Creating dummy (empty) files

For testing shell tips (linux and cygwin) it is often handy to

  • work a test directory
  • make some (tons of!) files

Ok, I suppose you can create directories (mkdir dirname). Now, you can use touch to create (empty) files:

touch a b c d

will create files a, b, c and d.

To create 200 file starting their names with file_, followed with a number and ending with .img, do

mkdir source
cd source
for ((num=0;num<200;num+=1)); do touch file_${num}.img ; done

Now you can tests the shell tips (example).

Batch renaming files

Whether you are using linux (bash or shell) or cygwin, renaming a (large) set of files is really easy. Because renaming a file and changing its location is the same thing for linux and cygwin, you've got a large set of possibilities.

First example. Say you have 200 files in a directory that must receive a prefix like new_. Here is what you can write from the prompt.

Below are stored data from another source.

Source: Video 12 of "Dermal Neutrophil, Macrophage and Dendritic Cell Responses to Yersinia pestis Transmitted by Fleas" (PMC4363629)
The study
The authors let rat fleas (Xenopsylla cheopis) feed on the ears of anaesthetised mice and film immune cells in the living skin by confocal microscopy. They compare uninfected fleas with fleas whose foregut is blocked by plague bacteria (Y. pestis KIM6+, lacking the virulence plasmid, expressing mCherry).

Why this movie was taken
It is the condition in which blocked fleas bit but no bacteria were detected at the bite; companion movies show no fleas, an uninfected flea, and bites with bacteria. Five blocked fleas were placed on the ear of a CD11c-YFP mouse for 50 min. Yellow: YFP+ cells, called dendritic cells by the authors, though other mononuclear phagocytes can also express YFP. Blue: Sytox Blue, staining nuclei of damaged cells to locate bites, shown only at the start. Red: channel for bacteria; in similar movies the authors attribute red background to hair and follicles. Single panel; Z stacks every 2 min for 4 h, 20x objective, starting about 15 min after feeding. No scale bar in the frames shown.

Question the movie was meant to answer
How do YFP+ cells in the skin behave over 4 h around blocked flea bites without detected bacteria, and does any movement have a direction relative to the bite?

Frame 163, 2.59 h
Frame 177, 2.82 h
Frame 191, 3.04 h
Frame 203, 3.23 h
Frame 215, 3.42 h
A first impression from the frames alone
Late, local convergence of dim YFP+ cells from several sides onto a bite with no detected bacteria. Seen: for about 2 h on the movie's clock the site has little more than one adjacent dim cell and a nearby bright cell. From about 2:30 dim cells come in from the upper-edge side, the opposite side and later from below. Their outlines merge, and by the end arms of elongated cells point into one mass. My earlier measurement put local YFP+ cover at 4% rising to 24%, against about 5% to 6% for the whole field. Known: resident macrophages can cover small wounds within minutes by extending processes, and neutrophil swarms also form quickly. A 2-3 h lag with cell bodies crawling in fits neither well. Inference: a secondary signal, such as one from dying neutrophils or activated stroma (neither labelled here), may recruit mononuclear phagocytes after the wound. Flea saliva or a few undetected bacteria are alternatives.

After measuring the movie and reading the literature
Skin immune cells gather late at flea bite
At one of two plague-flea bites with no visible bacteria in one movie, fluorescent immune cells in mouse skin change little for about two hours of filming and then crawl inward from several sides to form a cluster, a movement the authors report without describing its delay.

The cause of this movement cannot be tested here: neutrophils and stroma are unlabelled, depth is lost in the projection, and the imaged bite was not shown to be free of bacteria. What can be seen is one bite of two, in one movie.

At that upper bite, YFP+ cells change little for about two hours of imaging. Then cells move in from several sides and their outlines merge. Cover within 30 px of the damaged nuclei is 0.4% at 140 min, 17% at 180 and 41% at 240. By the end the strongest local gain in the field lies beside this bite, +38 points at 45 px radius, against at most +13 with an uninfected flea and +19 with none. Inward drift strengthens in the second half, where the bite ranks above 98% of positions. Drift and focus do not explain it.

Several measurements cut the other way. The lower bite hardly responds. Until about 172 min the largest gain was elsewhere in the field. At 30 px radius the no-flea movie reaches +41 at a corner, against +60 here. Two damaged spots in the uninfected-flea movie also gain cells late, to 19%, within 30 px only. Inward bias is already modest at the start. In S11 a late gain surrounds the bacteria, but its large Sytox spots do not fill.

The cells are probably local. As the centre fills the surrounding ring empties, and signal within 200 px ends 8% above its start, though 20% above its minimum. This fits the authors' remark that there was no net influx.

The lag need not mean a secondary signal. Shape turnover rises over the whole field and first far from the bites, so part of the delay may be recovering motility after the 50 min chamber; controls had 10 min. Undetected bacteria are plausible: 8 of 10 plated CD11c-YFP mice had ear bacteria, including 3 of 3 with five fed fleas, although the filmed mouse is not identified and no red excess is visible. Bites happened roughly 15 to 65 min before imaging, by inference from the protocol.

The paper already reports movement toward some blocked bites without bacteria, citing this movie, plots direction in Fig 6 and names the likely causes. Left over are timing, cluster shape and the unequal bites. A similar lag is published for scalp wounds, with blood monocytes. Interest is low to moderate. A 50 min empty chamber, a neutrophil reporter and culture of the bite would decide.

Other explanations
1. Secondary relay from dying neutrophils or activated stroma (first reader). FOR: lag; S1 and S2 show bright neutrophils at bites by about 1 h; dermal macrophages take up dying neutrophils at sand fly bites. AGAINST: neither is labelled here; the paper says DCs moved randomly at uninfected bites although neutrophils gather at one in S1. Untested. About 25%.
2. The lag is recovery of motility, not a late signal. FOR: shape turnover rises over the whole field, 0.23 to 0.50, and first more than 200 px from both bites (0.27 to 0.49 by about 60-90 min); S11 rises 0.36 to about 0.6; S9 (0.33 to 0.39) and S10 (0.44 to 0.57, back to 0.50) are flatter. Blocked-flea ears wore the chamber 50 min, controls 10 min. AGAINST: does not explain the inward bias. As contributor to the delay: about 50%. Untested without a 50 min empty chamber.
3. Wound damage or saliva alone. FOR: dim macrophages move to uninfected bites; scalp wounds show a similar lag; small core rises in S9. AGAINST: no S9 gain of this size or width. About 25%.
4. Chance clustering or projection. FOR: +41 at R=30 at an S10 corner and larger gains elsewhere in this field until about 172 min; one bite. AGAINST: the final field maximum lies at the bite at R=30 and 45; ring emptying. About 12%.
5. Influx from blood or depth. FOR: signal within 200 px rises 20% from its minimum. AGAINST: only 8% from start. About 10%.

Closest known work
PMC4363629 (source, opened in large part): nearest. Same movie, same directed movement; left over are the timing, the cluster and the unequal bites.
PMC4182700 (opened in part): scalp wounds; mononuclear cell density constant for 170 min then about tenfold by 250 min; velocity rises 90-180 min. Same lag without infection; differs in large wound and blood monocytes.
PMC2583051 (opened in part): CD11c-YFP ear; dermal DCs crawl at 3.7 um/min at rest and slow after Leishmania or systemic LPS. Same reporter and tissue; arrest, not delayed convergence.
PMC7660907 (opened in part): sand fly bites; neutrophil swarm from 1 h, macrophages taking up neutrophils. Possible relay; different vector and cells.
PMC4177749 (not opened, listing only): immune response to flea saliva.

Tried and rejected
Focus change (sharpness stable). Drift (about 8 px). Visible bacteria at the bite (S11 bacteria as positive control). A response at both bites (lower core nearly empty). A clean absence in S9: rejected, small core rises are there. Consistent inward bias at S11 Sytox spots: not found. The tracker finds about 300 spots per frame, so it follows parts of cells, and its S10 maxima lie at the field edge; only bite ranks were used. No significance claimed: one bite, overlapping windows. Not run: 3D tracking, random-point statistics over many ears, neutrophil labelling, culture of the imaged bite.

for f in * ; do mv $f new_$f ; done

and ALL files in the current directory have their names starting with new_ now. The star * tells to consider any file. For each file found, its name is stored in the variable f and the command mv $f new_$f is executed. The $f is replaced by each filename. Moving the files to another place is trivial. Say you have a directory named source and another named target, you can:

cd source for f in * ; do mv $f ../target/new_$f ; done cd ..

(you can use cp instead of mv to copy the original files to another named file).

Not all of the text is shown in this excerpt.